**Your instructions**
Among the records, find the lines that hold the string "neoformans" and return them.

(Records excerpted from a collection)
= = = = = = =

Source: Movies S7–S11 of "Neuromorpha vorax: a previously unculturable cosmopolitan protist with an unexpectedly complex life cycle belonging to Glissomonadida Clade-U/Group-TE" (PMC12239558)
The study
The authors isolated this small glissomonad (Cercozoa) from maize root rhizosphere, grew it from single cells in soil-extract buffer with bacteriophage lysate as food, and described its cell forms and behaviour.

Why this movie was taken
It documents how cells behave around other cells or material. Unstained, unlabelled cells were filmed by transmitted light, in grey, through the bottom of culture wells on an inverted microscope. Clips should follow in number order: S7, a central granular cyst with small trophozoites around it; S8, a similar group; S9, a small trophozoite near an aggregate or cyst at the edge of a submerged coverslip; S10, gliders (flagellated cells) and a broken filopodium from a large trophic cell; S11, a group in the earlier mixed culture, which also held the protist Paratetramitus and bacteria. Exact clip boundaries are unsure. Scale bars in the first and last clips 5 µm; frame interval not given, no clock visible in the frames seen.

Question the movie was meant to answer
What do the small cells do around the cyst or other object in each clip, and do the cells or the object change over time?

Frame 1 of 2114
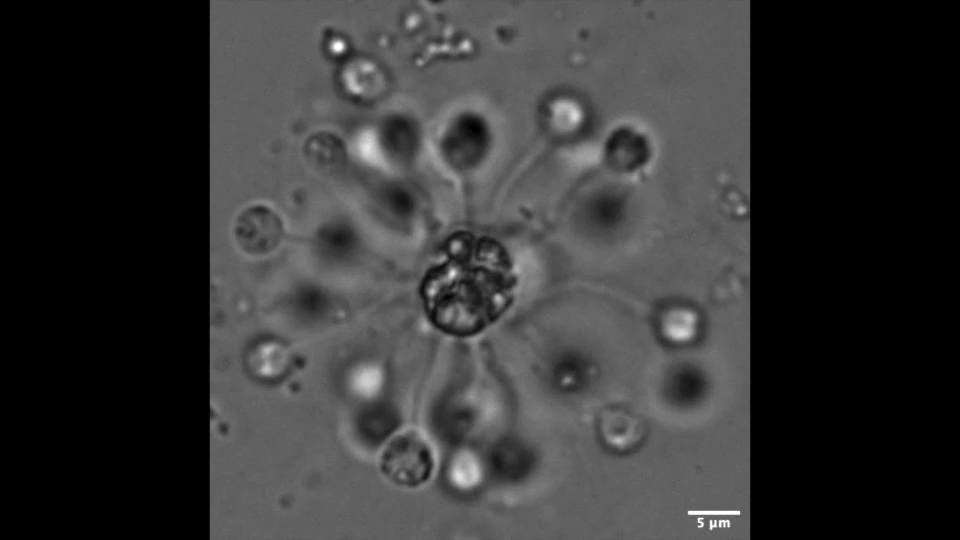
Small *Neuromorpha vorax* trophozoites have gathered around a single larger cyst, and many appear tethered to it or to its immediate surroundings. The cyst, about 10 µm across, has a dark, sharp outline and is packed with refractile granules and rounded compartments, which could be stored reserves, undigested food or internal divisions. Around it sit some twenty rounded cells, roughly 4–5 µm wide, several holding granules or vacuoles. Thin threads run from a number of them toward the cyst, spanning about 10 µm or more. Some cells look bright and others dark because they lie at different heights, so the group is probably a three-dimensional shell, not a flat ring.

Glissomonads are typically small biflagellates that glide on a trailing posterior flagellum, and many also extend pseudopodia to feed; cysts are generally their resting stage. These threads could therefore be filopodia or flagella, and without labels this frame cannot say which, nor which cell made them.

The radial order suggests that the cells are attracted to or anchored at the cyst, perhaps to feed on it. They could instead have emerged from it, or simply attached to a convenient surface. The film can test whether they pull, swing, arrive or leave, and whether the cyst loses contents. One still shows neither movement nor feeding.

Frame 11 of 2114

= = = = = = =

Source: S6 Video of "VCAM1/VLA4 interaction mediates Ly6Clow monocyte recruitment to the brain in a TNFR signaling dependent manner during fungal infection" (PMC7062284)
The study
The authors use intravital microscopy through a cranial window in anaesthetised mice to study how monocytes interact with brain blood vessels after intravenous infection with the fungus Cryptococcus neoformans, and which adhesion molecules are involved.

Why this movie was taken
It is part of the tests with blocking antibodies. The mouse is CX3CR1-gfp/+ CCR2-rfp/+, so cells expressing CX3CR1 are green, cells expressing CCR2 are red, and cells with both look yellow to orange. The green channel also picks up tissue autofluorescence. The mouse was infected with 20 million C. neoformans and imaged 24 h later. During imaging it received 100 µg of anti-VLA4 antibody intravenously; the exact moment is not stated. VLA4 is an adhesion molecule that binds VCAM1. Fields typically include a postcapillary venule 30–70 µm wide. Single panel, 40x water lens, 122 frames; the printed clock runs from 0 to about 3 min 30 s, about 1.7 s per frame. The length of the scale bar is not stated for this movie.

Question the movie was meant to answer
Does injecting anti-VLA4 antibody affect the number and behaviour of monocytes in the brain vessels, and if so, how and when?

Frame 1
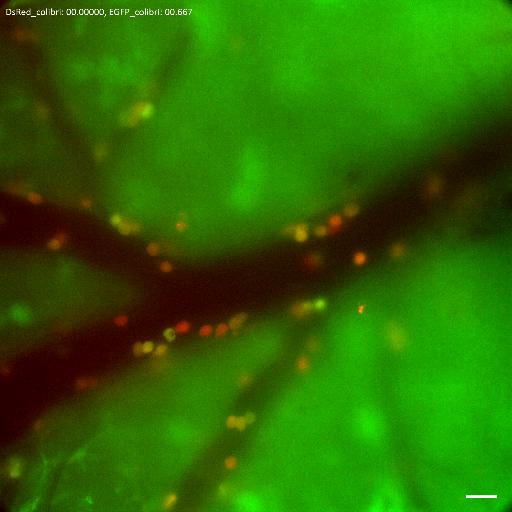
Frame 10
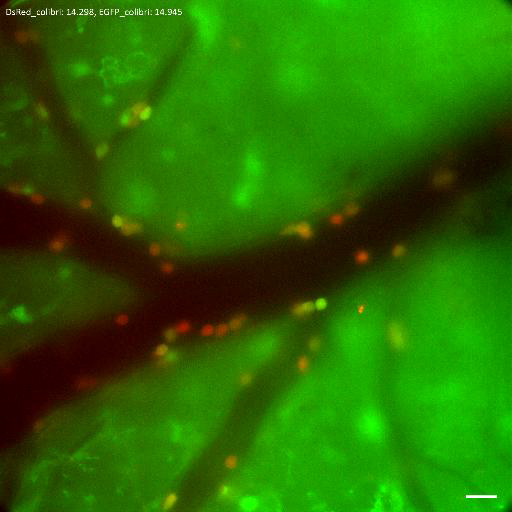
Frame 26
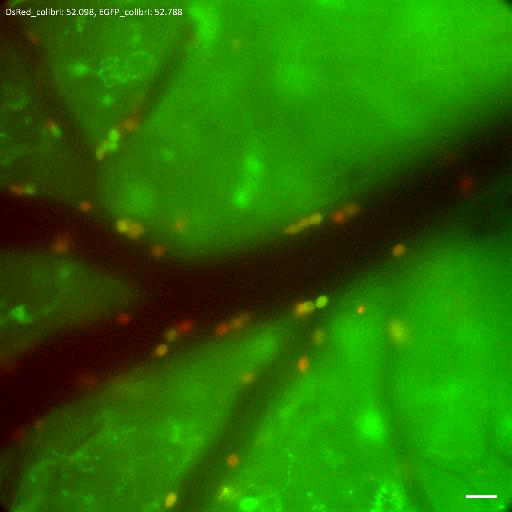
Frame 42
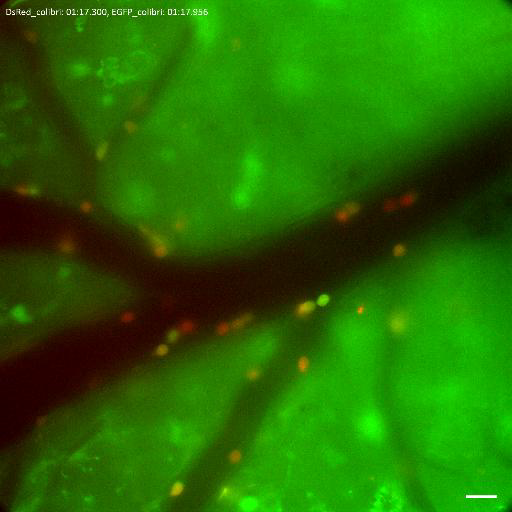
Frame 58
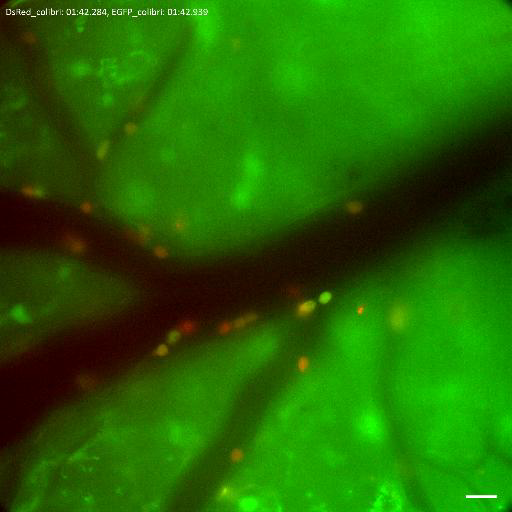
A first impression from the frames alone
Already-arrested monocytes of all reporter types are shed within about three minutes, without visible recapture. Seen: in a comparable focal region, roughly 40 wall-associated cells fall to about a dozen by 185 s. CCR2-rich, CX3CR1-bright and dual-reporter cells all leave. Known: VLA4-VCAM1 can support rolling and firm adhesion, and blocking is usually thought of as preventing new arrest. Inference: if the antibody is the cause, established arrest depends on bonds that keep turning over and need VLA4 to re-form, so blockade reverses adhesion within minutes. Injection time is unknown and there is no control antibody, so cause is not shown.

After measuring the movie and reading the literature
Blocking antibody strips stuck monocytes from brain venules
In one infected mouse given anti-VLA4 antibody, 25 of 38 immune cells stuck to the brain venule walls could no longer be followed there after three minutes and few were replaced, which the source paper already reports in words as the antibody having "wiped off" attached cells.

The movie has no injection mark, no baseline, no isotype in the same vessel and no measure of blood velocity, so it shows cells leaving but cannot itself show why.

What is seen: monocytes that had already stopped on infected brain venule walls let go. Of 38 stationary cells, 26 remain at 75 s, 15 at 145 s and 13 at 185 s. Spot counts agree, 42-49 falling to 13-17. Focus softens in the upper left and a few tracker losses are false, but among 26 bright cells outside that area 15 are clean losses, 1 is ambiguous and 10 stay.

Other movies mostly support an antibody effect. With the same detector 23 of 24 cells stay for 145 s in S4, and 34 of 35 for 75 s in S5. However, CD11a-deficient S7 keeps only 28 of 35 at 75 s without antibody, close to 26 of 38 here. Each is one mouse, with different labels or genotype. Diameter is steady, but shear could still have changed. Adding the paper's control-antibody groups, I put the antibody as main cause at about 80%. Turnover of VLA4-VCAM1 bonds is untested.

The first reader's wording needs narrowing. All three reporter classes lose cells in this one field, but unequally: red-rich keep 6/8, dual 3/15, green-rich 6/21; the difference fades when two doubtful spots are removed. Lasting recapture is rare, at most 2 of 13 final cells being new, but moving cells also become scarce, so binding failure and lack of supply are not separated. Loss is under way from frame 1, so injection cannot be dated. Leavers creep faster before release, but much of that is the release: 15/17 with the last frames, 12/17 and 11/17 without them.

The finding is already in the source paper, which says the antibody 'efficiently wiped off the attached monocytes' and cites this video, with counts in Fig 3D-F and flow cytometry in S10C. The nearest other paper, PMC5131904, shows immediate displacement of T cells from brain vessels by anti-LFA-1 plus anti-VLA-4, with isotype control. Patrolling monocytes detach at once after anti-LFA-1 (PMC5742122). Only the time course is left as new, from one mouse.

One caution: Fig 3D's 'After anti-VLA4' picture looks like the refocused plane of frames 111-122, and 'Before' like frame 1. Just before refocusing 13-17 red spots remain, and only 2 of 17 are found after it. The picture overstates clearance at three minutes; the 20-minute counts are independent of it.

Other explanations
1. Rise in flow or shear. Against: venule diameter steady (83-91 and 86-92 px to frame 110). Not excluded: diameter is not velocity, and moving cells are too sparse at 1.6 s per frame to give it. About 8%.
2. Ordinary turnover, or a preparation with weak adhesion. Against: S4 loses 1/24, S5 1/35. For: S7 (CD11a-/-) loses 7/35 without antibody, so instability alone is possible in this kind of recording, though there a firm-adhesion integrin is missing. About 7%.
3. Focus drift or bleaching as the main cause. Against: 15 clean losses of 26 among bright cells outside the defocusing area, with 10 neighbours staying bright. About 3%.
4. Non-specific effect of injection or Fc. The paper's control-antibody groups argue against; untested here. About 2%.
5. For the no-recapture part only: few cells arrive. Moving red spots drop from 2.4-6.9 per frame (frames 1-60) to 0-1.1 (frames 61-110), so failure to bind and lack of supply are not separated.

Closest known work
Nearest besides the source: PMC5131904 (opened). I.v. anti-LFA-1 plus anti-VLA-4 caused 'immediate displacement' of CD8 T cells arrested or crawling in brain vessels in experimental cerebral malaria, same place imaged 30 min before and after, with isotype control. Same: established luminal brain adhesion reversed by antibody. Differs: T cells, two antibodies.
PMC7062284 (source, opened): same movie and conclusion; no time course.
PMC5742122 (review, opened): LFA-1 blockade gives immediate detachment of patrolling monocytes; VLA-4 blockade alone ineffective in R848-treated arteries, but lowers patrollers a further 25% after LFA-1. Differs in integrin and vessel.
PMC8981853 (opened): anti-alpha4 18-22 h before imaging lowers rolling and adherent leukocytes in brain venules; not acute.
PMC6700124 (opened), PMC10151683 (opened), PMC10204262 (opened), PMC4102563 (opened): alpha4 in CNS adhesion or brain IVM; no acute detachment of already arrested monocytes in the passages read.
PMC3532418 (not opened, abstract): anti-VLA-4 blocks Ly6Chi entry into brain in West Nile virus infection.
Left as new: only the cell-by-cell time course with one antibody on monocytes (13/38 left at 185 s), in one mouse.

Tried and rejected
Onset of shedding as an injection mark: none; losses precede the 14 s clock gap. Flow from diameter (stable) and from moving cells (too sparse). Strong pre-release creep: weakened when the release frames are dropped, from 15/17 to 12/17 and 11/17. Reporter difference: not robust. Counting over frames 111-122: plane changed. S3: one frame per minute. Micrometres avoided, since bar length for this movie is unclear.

= = = = = = =

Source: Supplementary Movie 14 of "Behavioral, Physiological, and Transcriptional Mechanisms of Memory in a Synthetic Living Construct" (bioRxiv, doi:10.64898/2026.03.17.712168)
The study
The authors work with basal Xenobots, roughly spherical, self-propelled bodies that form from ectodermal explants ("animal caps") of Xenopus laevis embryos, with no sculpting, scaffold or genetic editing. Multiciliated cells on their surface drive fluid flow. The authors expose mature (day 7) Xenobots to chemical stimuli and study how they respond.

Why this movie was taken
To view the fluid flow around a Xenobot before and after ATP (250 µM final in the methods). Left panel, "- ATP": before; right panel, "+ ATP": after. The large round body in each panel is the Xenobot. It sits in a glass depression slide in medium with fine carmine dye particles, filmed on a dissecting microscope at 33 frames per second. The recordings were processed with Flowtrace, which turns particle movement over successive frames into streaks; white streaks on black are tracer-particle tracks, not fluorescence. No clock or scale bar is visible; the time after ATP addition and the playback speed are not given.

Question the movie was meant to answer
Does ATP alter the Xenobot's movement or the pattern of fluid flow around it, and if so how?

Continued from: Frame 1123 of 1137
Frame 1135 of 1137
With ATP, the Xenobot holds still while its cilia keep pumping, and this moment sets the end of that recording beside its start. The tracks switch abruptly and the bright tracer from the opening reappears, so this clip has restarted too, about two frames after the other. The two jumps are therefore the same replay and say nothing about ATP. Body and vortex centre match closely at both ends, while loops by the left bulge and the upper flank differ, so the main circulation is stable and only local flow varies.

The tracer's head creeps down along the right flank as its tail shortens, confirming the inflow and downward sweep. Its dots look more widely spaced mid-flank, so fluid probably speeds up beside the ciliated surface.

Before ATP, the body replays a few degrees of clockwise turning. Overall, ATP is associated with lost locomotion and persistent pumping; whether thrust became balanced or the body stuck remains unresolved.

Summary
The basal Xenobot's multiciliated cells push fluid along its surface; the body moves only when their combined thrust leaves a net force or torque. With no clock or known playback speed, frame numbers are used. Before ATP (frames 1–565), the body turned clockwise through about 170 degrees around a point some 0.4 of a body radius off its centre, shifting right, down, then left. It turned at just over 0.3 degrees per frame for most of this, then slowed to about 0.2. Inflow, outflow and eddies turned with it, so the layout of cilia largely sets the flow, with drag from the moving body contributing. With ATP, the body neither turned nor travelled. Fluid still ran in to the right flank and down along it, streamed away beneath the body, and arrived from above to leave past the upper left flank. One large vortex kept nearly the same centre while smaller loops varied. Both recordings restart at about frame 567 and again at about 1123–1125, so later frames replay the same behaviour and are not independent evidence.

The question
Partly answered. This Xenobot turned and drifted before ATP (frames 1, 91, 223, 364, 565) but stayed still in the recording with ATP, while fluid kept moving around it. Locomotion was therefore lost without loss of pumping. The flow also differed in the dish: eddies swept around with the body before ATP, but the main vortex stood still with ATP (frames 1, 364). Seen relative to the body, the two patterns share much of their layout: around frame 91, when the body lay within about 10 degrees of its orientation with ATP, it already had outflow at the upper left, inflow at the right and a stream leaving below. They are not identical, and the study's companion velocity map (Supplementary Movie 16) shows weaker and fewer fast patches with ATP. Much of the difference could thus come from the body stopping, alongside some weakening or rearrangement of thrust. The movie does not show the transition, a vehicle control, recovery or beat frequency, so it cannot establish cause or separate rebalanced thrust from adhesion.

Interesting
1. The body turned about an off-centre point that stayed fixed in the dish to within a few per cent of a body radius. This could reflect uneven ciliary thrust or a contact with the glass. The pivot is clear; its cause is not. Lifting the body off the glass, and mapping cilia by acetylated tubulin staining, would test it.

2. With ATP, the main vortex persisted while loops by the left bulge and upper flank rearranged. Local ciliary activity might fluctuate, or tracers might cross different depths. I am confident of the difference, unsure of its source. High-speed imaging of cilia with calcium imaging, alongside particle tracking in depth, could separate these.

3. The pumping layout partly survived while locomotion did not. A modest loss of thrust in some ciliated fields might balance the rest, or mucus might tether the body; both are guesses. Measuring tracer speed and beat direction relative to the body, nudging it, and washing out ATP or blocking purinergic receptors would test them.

= = = = = = =

**Final answer**
The authors use intravital microscopy through a cranial window in anaesthetised mice to study how monocytes interact with brain blood vessels after intravenous infection with the fungus Cryptococcus neoformans, and which adhesion molecules are involved.
It is part of the tests with blocking antibodies. The mouse is CX3CR1-gfp/+ CCR2-rfp/+, so cells expressing CX3CR1 are green, cells expressing CCR2 are red, and cells with both look yellow to orange. The green channel also picks up tissue autofluorescence. The mouse was infected with 20 million C. neoformans and imaged 24 h later. During imaging it received 100 µg of anti-VLA4 antibody intravenously; the exact moment is not stated. VLA4 is an adhesion molecule that binds VCAM1. Fields typically include a postcapillary venule 30–70 µm wide. Single panel, 40x water lens, 122 frames; the printed clock runs from 0 to about 3 min 30 s, about 1.7 s per frame. The length of the scale bar is not stated for this movie.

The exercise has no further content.